The PEG 3000 is added and allowed to melt in the mixture. Half of
the water is added at 60.degree. C. and the resulting microemulsion
is cooled to 30.degree. C. where the ethanol and the rest of the
water is added forming an oil-in-water emulsion, which can be used
as a granulation medium.
Example 5
Liquid Crystalline Dispersion
[0075]
5 Akolip LM 45.0% Akosol 403 5.0% Rylo MG12 10.0% Water 40.0%
[0076] The solid components are melted at 60.degree. C. and
carefully mixed by gentle stirring. Water is added using vigorous
stirring to yield a semisolid, translucent, birefringent mass on
cooling to 30.degree. C. The liquid crystal formed in this way may
be dispersed in additional water or in liquid oil or a melted fat
to obtain a suitable granulation medium.
Example 6
Liquid Crystalline Dispersion
[0077]
6 Akolip LM 15.0% Akosol 403 5.0% Rylo MG12 25.0% Water 55.0%
[0078] The solid components are melted at 60.degree. C. and
carefully mixed by gentle stirring. Water is added using vigorous
stirring to yield a semisolid, translucent, birefringent mass on
cooling to 30.degree. C. The liquid crystal formed in this way may
be dispersed in additional water or in liquid oil or a melted fat
to obtain a suitable granulation medium. Oil soluble or sensitive
actives as well as auxiliary ingredients can be added to the
dispersion or even before performing the dispersion.
Example 7
Granulation Medium Containing Curcumin as a Model Drug Compound
[0079]
7 Akolip LM 37.1% Akoline MCM 15.9% Curcumin 14.0% Ethanol, 99.5%
33.0%
[0080] The surfactants, Akolip LM and Akoline MCM, are melted and
mixed at 60.degree. C. The ethanol is added to the heated
surfactant mixture during mixing. After cooling to 40.degree. C.,
curcumin is added and the mixture is gently stirred until it is
dissolved. The resulting liquid can be used as a granulation
medium.
Example 8
Granulation Medium Containing Naproxene
[0081]
8 Akoline MCM 14.0% Tween 80 61.0% Naproxene 10.0% Ethanol 99.5%
15.0%
[0082] The surfactants, Akoline MCM and Tween 80, are melted and
mixed at 60.degree. C. The ethanol is added to the heated
surfactant mixture during mixing. After cooling to 40.degree. C.,
naproxene is added and the mixture is gently stirred until it is
dissolved. The resulting liquid can be used as a granulation
medium.
Example 9
Granulation Medium Containing Indomethacin
[0083]
9 Akoline MCM 21.6% Tween 80 50.4% Indomethacin 8.0% Ethanol 99.5%
20.0%
[0084] The surfactants, Akoline MCM and Tween 80, are melted and
mixed at 60.degree. C. The ethanol is added to the heated
surfactant mixture during mixing.
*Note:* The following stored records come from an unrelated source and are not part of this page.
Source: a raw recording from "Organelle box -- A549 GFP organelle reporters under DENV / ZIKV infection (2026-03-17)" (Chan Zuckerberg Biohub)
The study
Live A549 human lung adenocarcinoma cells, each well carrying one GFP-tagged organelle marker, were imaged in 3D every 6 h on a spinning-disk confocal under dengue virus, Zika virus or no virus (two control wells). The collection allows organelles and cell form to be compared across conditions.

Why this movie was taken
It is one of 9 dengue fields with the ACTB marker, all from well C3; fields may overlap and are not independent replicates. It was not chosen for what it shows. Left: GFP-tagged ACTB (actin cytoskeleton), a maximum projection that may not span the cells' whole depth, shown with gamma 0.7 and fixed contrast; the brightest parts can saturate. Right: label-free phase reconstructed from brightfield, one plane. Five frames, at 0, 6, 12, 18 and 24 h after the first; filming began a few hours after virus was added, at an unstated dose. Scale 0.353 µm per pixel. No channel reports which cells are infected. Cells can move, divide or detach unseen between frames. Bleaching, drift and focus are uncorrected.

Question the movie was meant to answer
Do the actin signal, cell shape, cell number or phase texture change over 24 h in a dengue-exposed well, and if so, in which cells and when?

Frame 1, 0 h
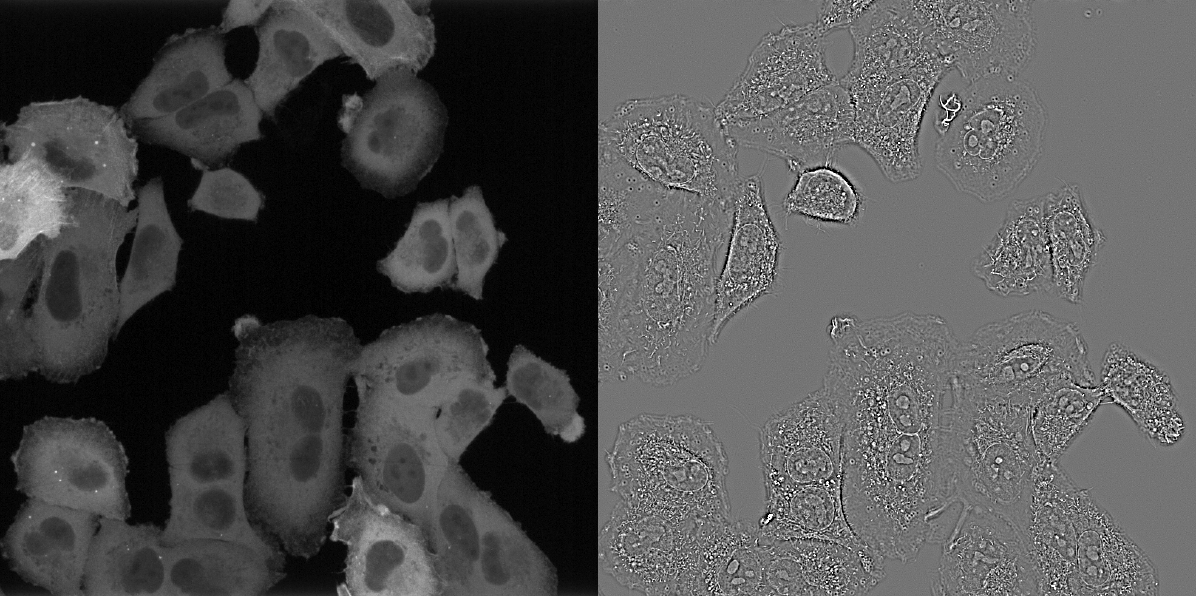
These A549 lung epithelial cells are spread on the substrate as small islands with open space between them, and they look mostly healthy a few hours after dengue virus was added. Each cell cycles β-actin between soluble monomers and filaments, which push out lamellae, support the cortex and brace cell-cell contacts. GFP-ACTB reports both pools, so the smooth cytoplasmic haze around darker nuclei is probably largely monomer, while the brighter ruffled margins and short edge spikes suggest filament-rich cortex. Few thick stress fibres stand out. Reporter level varies: two cells are far brighter than their neighbours, through more tagged actin or greater thickness, while a cell with a clear nucleus and granular body on the gap side of the upper island has almost no signal. Absence of ACTB signal therefore does not always mean bare substrate.

Broad cells have thin lamellae around a granular, organelle-rich centre with clear nucleoli in phase, and several contain two or lobed nuclei. A compact, high-contrast cell near the upper island is less spread, perhaps attaching, rounding or stressed. Bright knobs beside a few cells could be blebs, ruffles or attached debris.

In other work, dengue enters by endocytosis and replicates on remodelled ER membranes over roughly a day or more. The experiment asks whether actin, adhesion or survival change over that time. Nothing here identifies infected cells, and this frame, already after exposure, is not an uninfected baseline.

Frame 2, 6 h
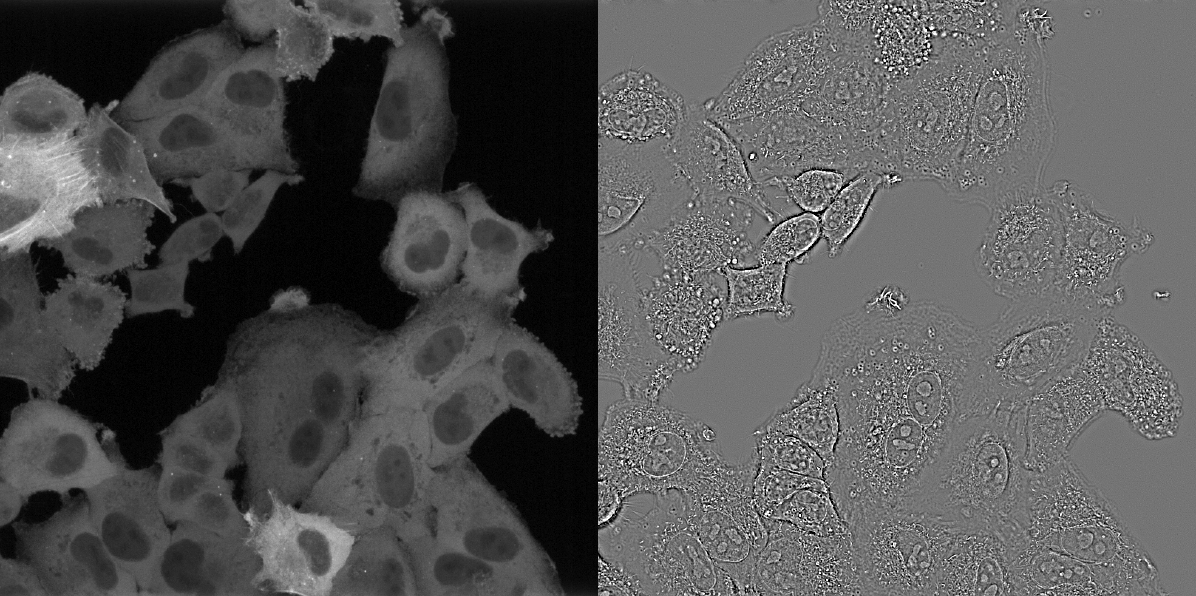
The A549 cells remain adherent and motile, closing gaps and probably dividing; cell-free substrate falls from about a third to a quarter of the field. Where one compact and one spindle-shaped cell sat at the edge of the open space, a chain of four small, smooth, thick cells now lies. Two divisions would explain this, although migration could too, since mitosis was not caught. If these are the descendants, the compact cell was viable rather than failing. A cluster of four small cells beside the large binucleate cell, where two nuclei lay before, likewise suggests division. On the right, a cell that had only a narrow contact with its island has merged broadly with it. The nearly ACTB-negative cell has spread across to the formerly round cell, joining the upper island in phase although the ACTB signal still shows a gap there.

The brightest ACTB cell, at the left and now more fully in view, shows parallel bundles, probably contractile stress fibres. Below it, two cells have scalloped, knobby margins and coarse phase granules where one broad cell was prominent, consistent with edge retraction, blebbing or daughters re-spreading after a missed division. A cell in the upper island is packed with vesicle-like bodies. These could be early stress or infection effects, but also ordinary A549 variation. There is no widespread rounding or cell loss, and ACTB shows no uniform shift.

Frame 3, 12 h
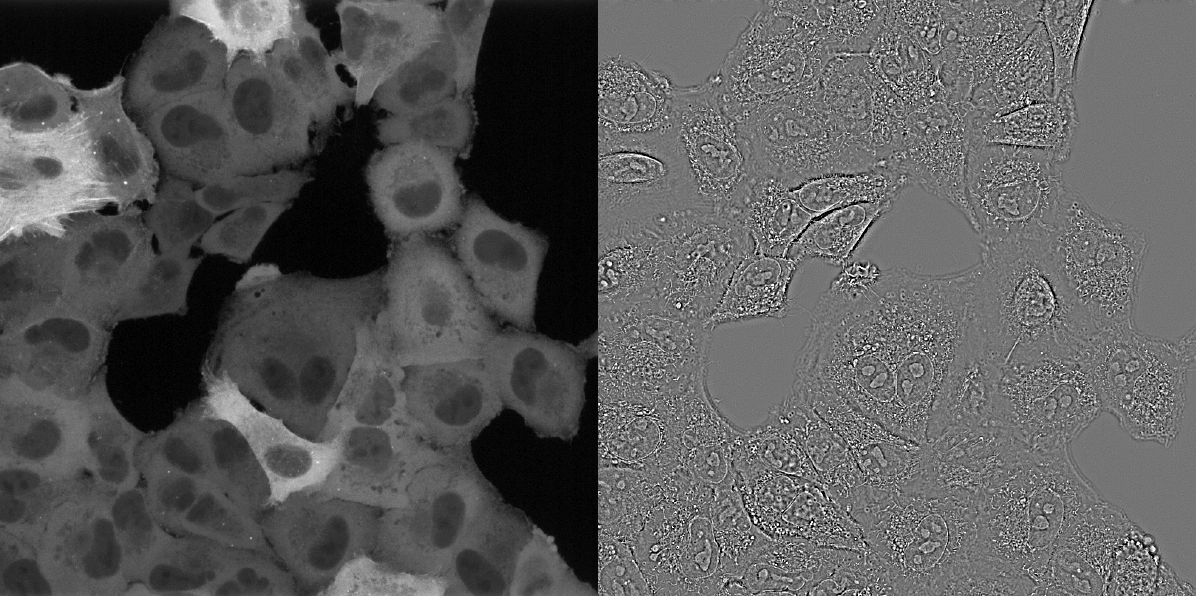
The A549 cells keep moving and spreading, and the islands have largely joined into a sheet. Cell-free substrate is down to nearly a sixth of the field, in smaller gaps edged mostly by smooth, concave cell margins. Such edges suggest contractile cortical actin under tension, though no distinct ACTB cable is resolved. In phase the nearly ACTB-negative cell forms the upper edge of the central gap, which is therefore smaller than ACTB alone suggests. The lower of the two bright ACTB cells seen from the start has elongated and pushed between the binucleate cell and the small-cell cluster, its fringed, probably filament-rich front reaching the gap. The binucleate cell's paired nuclei have turned side by side, perhaps as it is squeezed and reshaped. The cluster's cells have flattened, with larger nuclear profiles, as expected if they were recent daughters. Two nuclei now lie in the pale cell beside the binucleate one, which may mean another division.

The very bright area at the left is a broad fan of parallel bundles holding two nuclear profiles, so it may be a binucleate cell or two overlapping cells. The scalloped margins beneath it have given way to spread, joined edges, so the earlier retraction or blebbing was probably reversible rather than a step toward death. More strongly ACTB-positive cells appear at the field's top and bottom edges, more likely arrivals than induced expression. Overall growth and adhesion continue, with no clear cytopathic effect.

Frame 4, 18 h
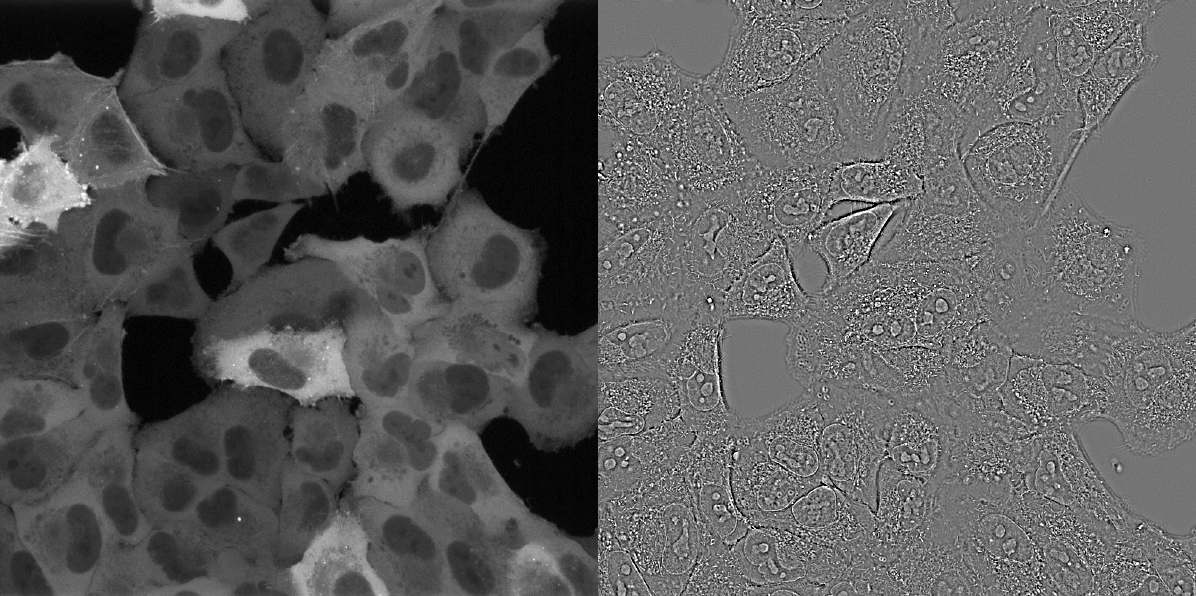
The A549 cells are still crowding and closing the open space, now only about a tenth of the field. The central gap is almost covered, partly by the nearly ACTB-negative cell, whose nucleus has moved about 25 µm into it since 12 h. Much of the dark central area in ACTB is therefore this cell, with neighbours' spiky edges reaching over it; truly bare substrate remains as a smaller opening to the left and narrow slits. The lower bright ACTB cell has shifted and broadened across the binucleate cell, whose ACTB profile is now a flatter band with nuclei partly masked in the projection. In phase both of its nuclei remain clear, which favours overlap rather than fusion.

In the bright area on the left, where a broad fan held two nuclear profiles, a compact, spiky cell with bright puncta now lies above a second bright edge that still carries parallel bundles. One cell may have contracted while another kept its fibres, or two overlapping or dividing cells may have moved apart. Retraction during migration or stress could contribute; the neighbour stays spread. A taut strand bridges the upper-right island and the cell below, probably a retraction fibre or a stretched edge.

Several nuclei are lobed or clustered, but some were already like this at 0 h, so this is weak evidence of infection. Spread cells persist without widespread loss or a uniform ACTB change, so no clear cytopathic effect is visible.

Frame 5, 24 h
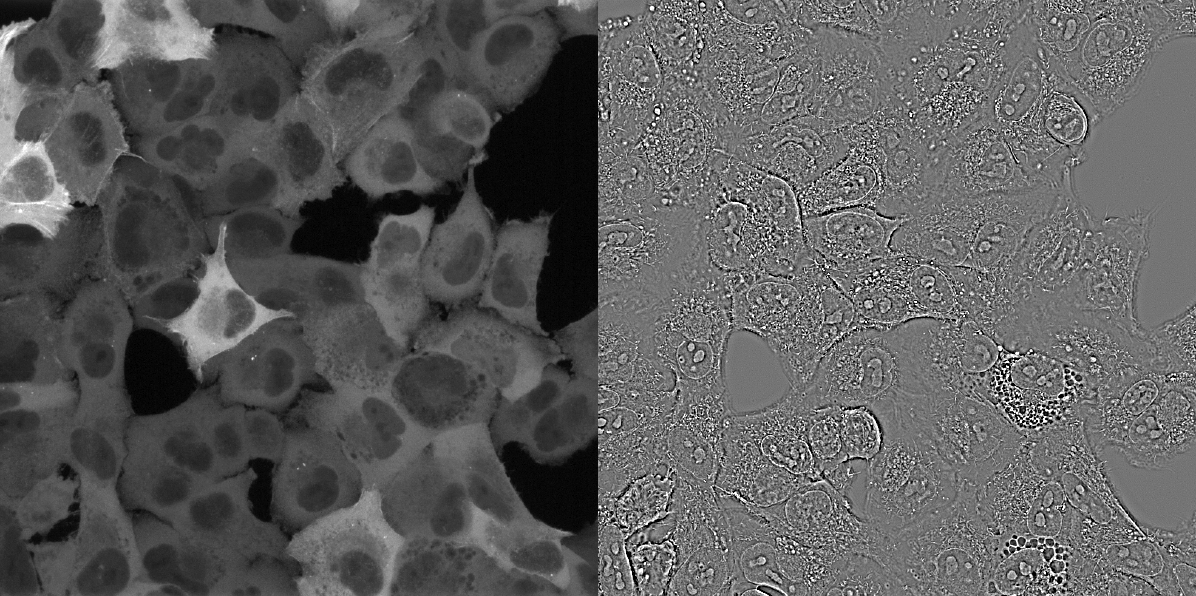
Two A549 cells now carry dense clusters of large vacuoles around their nuclei, the most distinctive change so far. In phase the vacuoles, mostly about 1-3 µm across, are darker than the cytoplasm while granules and nucleoli are brighter, so their contents are probably watery rather than lipid-rich. Matching ACTB-poor spots show that they exclude cytoplasmic actin. Swollen ER, endosomes or lysosomes could produce this. In other work dengue can induce vacuoles thought to come from the ER [PMC5342458], whereas its replication vesicles are only 80-150 nm wide [PMC4926180]; these vacuoles are not themselves replication sites, and stress or endolysosomal swelling remains possible. A cell near the first had small ACTB-poor spots at 18 h, perhaps an earlier stage.

The lower bright ACTB cell has drawn in to a compact star with tapering arms beside the small remaining left opening, probably because its lamellae retracted while adhesions held at the tips. The compact bright cell on the left stays compact but has lost most of its puncta; a straight bundle marks its lower boundary, and filaments fan out in the bright edge beneath, again perhaps a second cell. Its neighbour has swapped much of a taut bundled edge for a ragged one.

The ACTB-negative cell still occupies the dark central patch, and bare substrate is only about 7% of the field. Two cells at the lower left have shrunk from their neighbours with coarse, rough texture, and a few others are small and thick, which could be retraction, division or stress. Most cells remain spread, without mass detachment or a uniform ACTB shift.

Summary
These A549 cells spread, migrate and probably divide by cycling β-actin between monomers and filaments. GFP-ACTB reports both pools: a smooth cytoplasmic haze that is probably largely monomer, and brighter ruffles, spikes and bundles rich in filaments. At 0 h the cells formed separate islands. By 6 h small, thick cells, possibly recent daughters, sat at the open space, and two nearby cells had scalloped edges. By 12 h those edges had spread again and the islands had largely joined. By 18 h a nearly ACTB-negative cell, visible in phase, had moved about 25 µm into the central gap, so the dark patch left in ACTB there is mostly cell. By 24 h the cells formed a crowded, still imperfect sheet, with bare substrate down from about 34% to 7%. One ACTB-bright cell travelled across the binucleate cell and then drew in to a star; a bright area on the left went from a broad fan to a compact cell above a bundled edge, which may be two cells. Dense vacuole clusters stood out in two cells only at 24 h. In other work dengue remodels ER membranes, but infection was not visible here.

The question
Partly. Cell number in the field rises, roughly doubling by visible nuclei (about 30 to 60) from 0 to 24 h, although division and immigration cannot be separated. Shape changes in many cells as islands merge (0-18 h), with reversible retraction in a few. Typical ACTB brightness within labelled cells stays flat, as in three uninfected fields, which also fill in over the same time; bundles and puncta vary in individual cells. Phase texture changes most clearly at 24 h, when two cells hold foamy vacuoles matched by ACTB-poor spots. Similar vacuolated cells appear at 24 h in two other fields of this dengue well, and none were recognised in the three uninfected fields at 18 or 24 h. This fits a virus effect but is a handful of cells from one dengue well, whose fields may overlap, so it does not show cause. Mass rounding or detachment does not appear. An infection marker and replicate wells are needed.

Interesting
1. Two cells have dense perinuclear vacuoles at 24 h while most neighbours do not. They were not foamy 6 h earlier. This could be swollen ER, which dengue is thought to cause in other cells [PMC5342458], or endolysosomes under stress. The vacuolation is clear, its cause unknown. Staining for dengue NS3 or dsRNA with ER and LAMP1 markers, and scoring every control and dengue field blind, would test it.

2. The ACTB-bright cells make some of the largest shape changes, and one overlaps the binucleate cell at 18 h. High tagged-actin expression might alter contractility or contact inhibition, or bright cells may simply be easier to follow; the nearly ACTB-negative cell also moves far, which favours the second. Confidence is low. Frequent imaging across expression levels, with a membrane marker and myosin inhibition, would separate these.

3. Binucleate cells and lobed or clustered nuclei recur from 0 h to 24 h, and in the uninfected fields too. Failed cytokinesis or chromosome missegregation could produce them, and their presence early and without virus argues against a purely viral effect. The nuclear shapes are fairly clear, but projection can overlap neighbouring nuclei. Following H2B-labelled nuclei through mitosis, with and without virus, would test their origin.

After cooling to 40.degree. C.,
indomethacin is added and the mixture is gently stirred until it is
dissolved. The resulting liquid can be used as a granulation
medium.
Example 10
Granulation Medium Containing Cyclosporine-A
[0085]
10 Akolip LM 35.0% Akoline MCM 15.0% Cyclosporine-A 16.7% Ethanol,
99.5% 33.3%
[0086] The surfactants, Akolip LM and Akoline MCM, are mixed in the
pre-heated ethanol, 40.degree. C. Cyclosporine-A is added and the
mixture is gently stirred until it is dissolved. The resulting
liquid can be used as a granulation medium.
Example 11
Wet Granulation Process Using a Soluble Filler
[0087] The granulation medium is prepared according to any of the
Examples 1-10 and added to lactose or an equivalent filler. The
amount of water in the granulation medium, if used, is optimised,
as is the total amount of granulation fluid. The granulation is
performed in ordinary pharmaceutical equipment, e.g. high shear
mixer etc. The wet mass is dried on trays or in a fluid bed at
temperatures of about 20-60.degree. C. The dry granules are passed
through a sieve from approx. 500 to 1000 .mu.m. The total amount of
granulation medium depends on the composition of the medium. After
drying a second granulation step could be performed.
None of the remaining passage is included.